§ **Raw data**:
● ● ● ●
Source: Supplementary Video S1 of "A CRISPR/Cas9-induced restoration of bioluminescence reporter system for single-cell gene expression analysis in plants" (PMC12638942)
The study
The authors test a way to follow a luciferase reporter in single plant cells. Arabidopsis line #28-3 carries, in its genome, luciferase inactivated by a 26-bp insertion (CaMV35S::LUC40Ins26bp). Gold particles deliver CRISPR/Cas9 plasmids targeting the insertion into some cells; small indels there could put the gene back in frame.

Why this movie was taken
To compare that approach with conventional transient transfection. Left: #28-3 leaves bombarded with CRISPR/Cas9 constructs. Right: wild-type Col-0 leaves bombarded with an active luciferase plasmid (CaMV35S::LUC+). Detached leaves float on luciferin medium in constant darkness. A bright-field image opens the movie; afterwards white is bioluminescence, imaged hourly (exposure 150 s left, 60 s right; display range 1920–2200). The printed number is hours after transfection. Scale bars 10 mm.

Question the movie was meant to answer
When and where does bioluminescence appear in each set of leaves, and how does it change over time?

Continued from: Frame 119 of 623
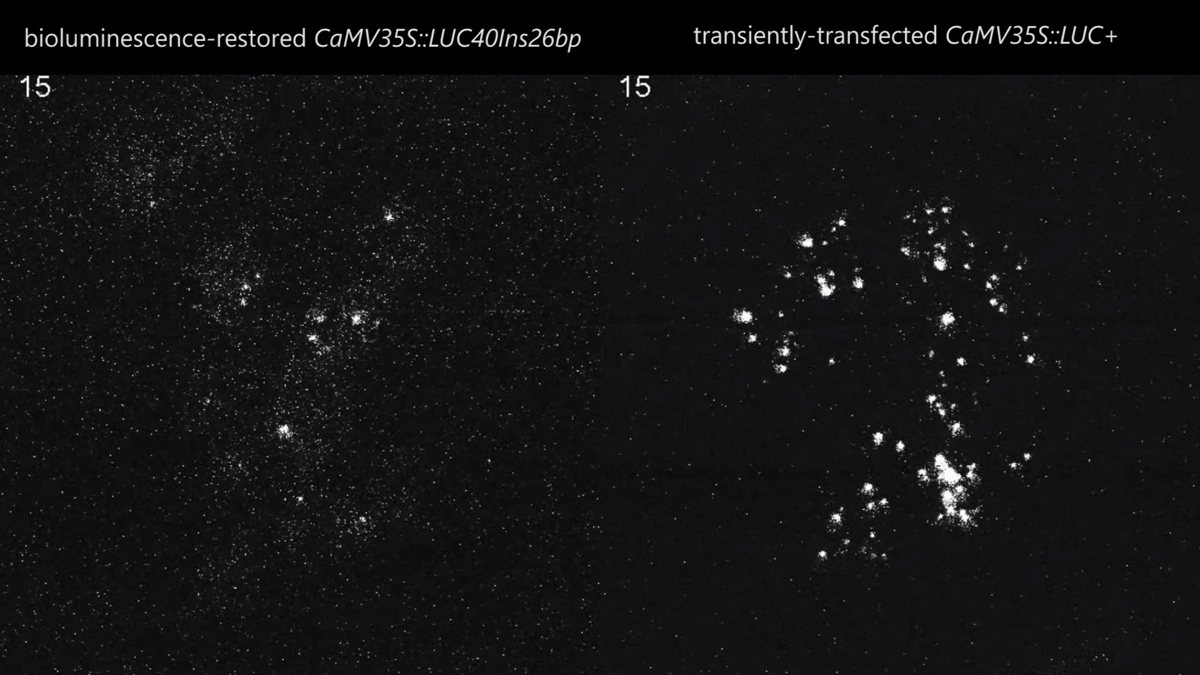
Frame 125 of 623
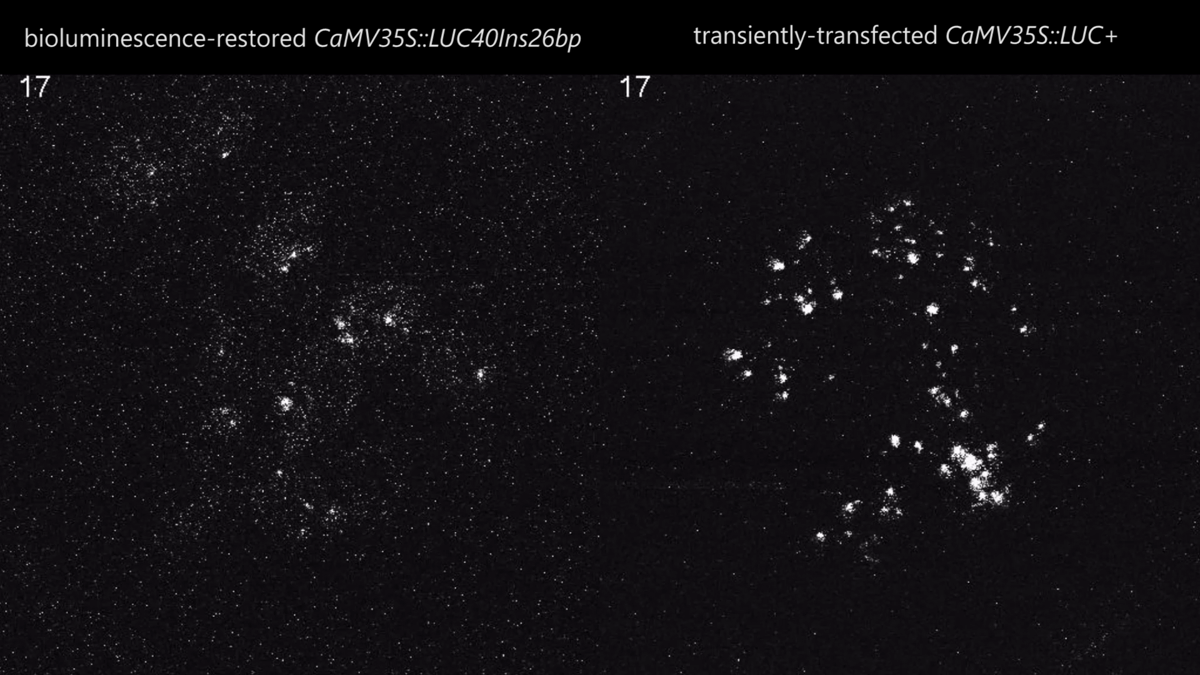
Plasmid-driven luciferase keeps running down in the wild-type cells, while the edited population grows. Once a roughly 10-degree turn of the leaves is allowed for, nearly every wild-type source can be matched, and most shrink a little each hour with none clearly strengthening. The lower cluster breaks further into separate points as glare recedes, and some faint companions in the lower-left leaf sink toward background. So gradual and widespread a drop suggests plasmid transcription is waning in many cells together, although a shared limit on luciferin or energy is not excluded.

In the #28-3 leaves, the light from points rises by about a quarter in these two hours, and clear points go from about twelve to eighteen. One leaf swings to the dish's outer side by 17 h and carries its edited cell along. That cell, the central group and the isolated cell below it stay at similar strength, so most of the rise comes from cells elsewhere reaching detection. A faint patch in a lower leaf sharpens into a close pair, and a new point appears in an upper leaf, probably cells edited later or accumulating enzyme more slowly. The new point must persist before I would count it.

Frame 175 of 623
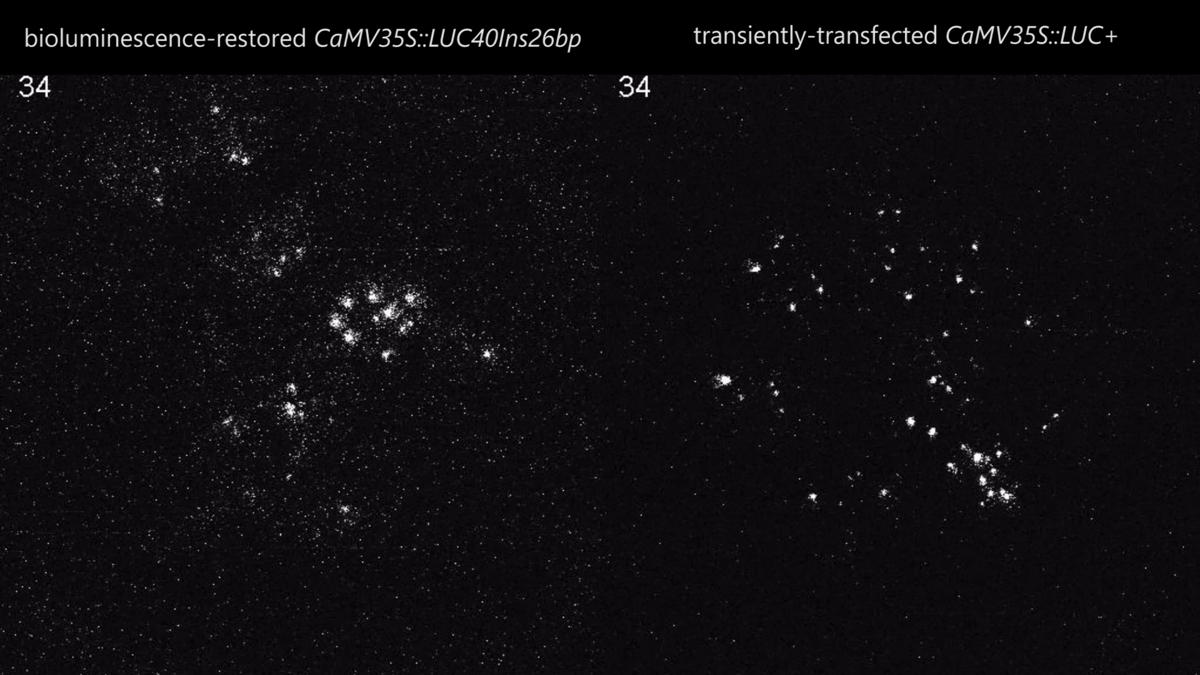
Editing brings new #28-3 cells into the reporting population for about another day-third, and the cells already on then build up enzyme, while plasmid expression in wild-type cells runs down. The central #28-3 leaf goes from about five points at 17–18 h to about ten by 21–25 h. From then to 34 h the number there hardly changes, but the light from those points roughly doubles. So recruitment in this leaf is mostly over by about a day after bombardment, and later brightening comes from accumulating luciferase. The tentative upper-leaf point persists and gains companions, as does the isolated cell below the central leaf. The points stay separate and begin at different times, which suggests independent repair events or different rates of enzyme build-up rather than spread between cells. The central leaf probably received more particles or recovered better. A few cells elsewhere, including the left-hand pair, weaken, so a restored frame does not guarantee constant output.

In the wild-type leaves, many weak sources sink into background and the lower cluster resolves into small separate points. Yet one strong source in an outer leaf stays bright while its close neighbour fades. That weakens the case for general luciferin shortage and favours waning plasmid transcription or DNA loss at cell-specific rates.

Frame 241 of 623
● ● ● ●
Could you restate the material word for word, omitting the pictures?

Source: Supplementary Video S1 of "A CRISPR/Cas9-induced restoration of bioluminescence reporter system for single-cell gene expression analysis in plants" (PMC12638942)
The study
The authors test a way to follow a luciferase reporter in single plant cells. Arabidopsis line #28-3 carries, in its genome, luciferase inactivated by a 26-bp insertion (CaMV35S::LUC40Ins26bp). Gold particles deliver CRISPR/Cas9 plasmids targeting the insertion into some cells; small indels there could put the gene back in frame.

Why this movie was taken
To compare that approach with conventional transient transfection. Left: #28-3 leaves bombarded with CRISPR/Cas9 constructs. Right: wild-type Col-0 leaves bombarded with an active luciferase plasmid (CaMV35S::LUC+). Detached leaves float on luciferin medium in constant darkness. A bright-field image opens the movie; afterwards white is bioluminescence, imaged hourly (exposure 150 s left, 60 s right; display range 1920–2200). The printed number is hours after transfection. Scale bars 10 mm.

Question the movie was meant to answer
When and where does bioluminescence appear in each set of leaves, and how does it change over time?

Continued from: Frame 119 of 623
Frame 125 of 623
Plasmid-driven luciferase keeps running down in the wild-type cells, while the edited population grows. Once a roughly 10-degree turn of the leaves is allowed for, nearly every wild-type source can be matched, and most shrink a little each hour with none clearly strengthening. The lower cluster breaks further into separate points as glare recedes, and some faint companions in the lower-left leaf sink toward background. So gradual and widespread a drop suggests plasmid transcription is waning in many cells together, although a shared limit on luciferin or energy is not excluded.

In the #28-3 leaves, the light from points rises by about a quarter in these two hours, and clear points go from about twelve to eighteen. One leaf swings to the dish's outer side by 17 h and carries its edited cell along. That cell, the central group and the isolated cell below it stay at similar strength, so most of the rise comes from cells elsewhere reaching detection. A faint patch in a lower leaf sharpens into a close pair, and a new point appears in an upper leaf, probably cells edited later or accumulating enzyme more slowly. The new point must persist before I would count it.

Frame 175 of 623
Editing brings new #28-3 cells into the reporting population for about another day-third, and the cells already on then build up enzyme, while plasmid expression in wild-type cells runs down. The central #28-3 leaf goes from about five points at 17–18 h to about ten by 21–25 h. From then to 34 h the number there hardly changes, but the light from those points roughly doubles. So recruitment in this leaf is mostly over by about a day after bombardment, and later brightening comes from accumulating luciferase. The tentative upper-leaf point persists and gains companions, as does the isolated cell below the central leaf. The points stay separate and begin at different times, which suggests independent repair events or different rates of enzyme build-up rather than spread between cells. The central leaf probably received more particles or recovered better. A few cells elsewhere, including the left-hand pair, weaken, so a restored frame does not guarantee constant output.

In the wild-type leaves, many weak sources sink into background and the lower cluster resolves into small separate points. Yet one strong source in an outer leaf stays bright while its close neighbour fades. That weakens the case for general luciferin shortage and favours waning plasmid transcription or DNA loss at cell-specific rates.

Frame 241 of 623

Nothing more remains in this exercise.